* _Your goal_
Without the pictures, set down every line of the data exactly.

Stored records:
****************************************

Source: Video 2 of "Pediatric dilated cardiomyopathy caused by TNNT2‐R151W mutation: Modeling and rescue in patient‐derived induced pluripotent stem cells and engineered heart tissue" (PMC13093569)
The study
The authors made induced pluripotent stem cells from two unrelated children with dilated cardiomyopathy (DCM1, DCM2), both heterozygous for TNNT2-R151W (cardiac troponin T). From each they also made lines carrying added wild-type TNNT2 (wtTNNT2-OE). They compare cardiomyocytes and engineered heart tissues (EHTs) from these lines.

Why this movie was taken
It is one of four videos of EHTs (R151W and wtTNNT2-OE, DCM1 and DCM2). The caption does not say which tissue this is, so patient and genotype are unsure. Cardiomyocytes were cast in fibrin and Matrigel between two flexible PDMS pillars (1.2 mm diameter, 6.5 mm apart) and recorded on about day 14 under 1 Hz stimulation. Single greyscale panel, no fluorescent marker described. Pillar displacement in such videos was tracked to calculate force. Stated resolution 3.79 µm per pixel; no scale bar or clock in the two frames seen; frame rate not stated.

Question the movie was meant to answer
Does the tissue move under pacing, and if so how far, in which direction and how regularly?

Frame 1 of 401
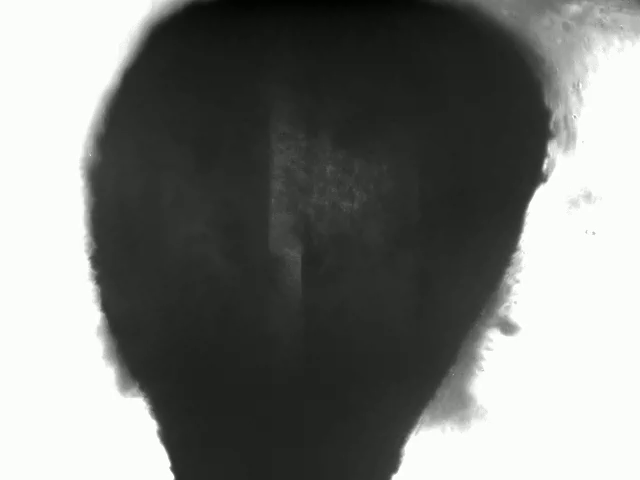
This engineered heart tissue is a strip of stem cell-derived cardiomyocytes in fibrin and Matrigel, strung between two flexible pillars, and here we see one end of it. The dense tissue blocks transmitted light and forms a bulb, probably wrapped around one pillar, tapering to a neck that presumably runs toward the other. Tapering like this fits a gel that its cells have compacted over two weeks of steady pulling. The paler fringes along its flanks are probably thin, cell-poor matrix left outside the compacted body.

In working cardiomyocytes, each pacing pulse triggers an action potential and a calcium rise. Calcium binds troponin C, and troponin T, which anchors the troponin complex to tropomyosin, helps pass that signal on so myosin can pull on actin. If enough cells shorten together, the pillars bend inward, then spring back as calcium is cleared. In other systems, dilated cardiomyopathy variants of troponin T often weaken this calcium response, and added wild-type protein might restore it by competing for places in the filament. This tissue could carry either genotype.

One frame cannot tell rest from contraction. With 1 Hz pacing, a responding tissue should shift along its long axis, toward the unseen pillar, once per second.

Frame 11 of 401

****************************************

* _Answer for the task_
Source: Video 2 of "Pediatric dilated cardiomyopathy caused by TNNT2‐R151W mutation: Modeling and rescue in patient‐derived induced pluripotent stem cells and engineered heart tissue" (PMC13093569)
The study
The authors made induced pluripotent stem cells from two unrelated children with dilated cardiomyopathy (DCM1, DCM2), both heterozygous for TNNT2-R151W (cardiac troponin T). From each they also made lines carrying added wild-type TNNT2 (wtTNNT2-OE). They compare cardiomyocytes and engineered heart tissues (EHTs) from these lines.

Why this movie was taken
It is one of four videos of EHTs (R151W and wtTNNT2-OE, DCM1 and DCM2). The caption does not say which tissue this is, so patient and genotype are unsure. Cardiomyocytes were cast in fibrin and Matrigel between two flexible PDMS pillars (1.2 mm diameter, 6.5 mm apart) and recorded on about day 14 under 1 Hz stimulation. Single greyscale panel, no fluorescent marker described. Pillar displacement in such videos was tracked to calculate force. Stated resolution 3.79 µm per pixel; no scale bar or clock in the two frames seen; frame rate not stated.

Question the movie was meant to answer
Does the tissue move under pacing, and if so how far, in which direction and how regularly?

Frame 1 of 401
This engineered heart tissue is a strip of stem cell-derived cardiomyocytes in fibrin and Matrigel, strung between two flexible pillars, and here we see one end of it. The dense tissue blocks transmitted light and forms a bulb, probably wrapped around one pillar, tapering to a neck that presumably runs toward the other. Tapering like this fits a gel that its cells have compacted over two weeks of steady pulling. The paler fringes along its flanks are probably thin, cell-poor matrix left outside the compacted body.

In working cardiomyocytes, each pacing pulse triggers an action potential and a calcium rise. Calcium binds troponin C, and troponin T, which anchors the troponin complex to tropomyosin, helps pass that signal on so myosin can pull on actin. If enough cells shorten together, the pillars bend inward, then spring back as calcium is cleared. In other systems, dilated cardiomyopathy variants of troponin T often weaken this calcium response, and added wild-type protein might restore it by competing for places in the filament. This tissue could carry either genotype.

One frame cannot tell rest from contraction. With 1 Hz pacing, a responding tissue should shift along its long axis, toward the unseen pillar, once per second.

Frame 11 of 401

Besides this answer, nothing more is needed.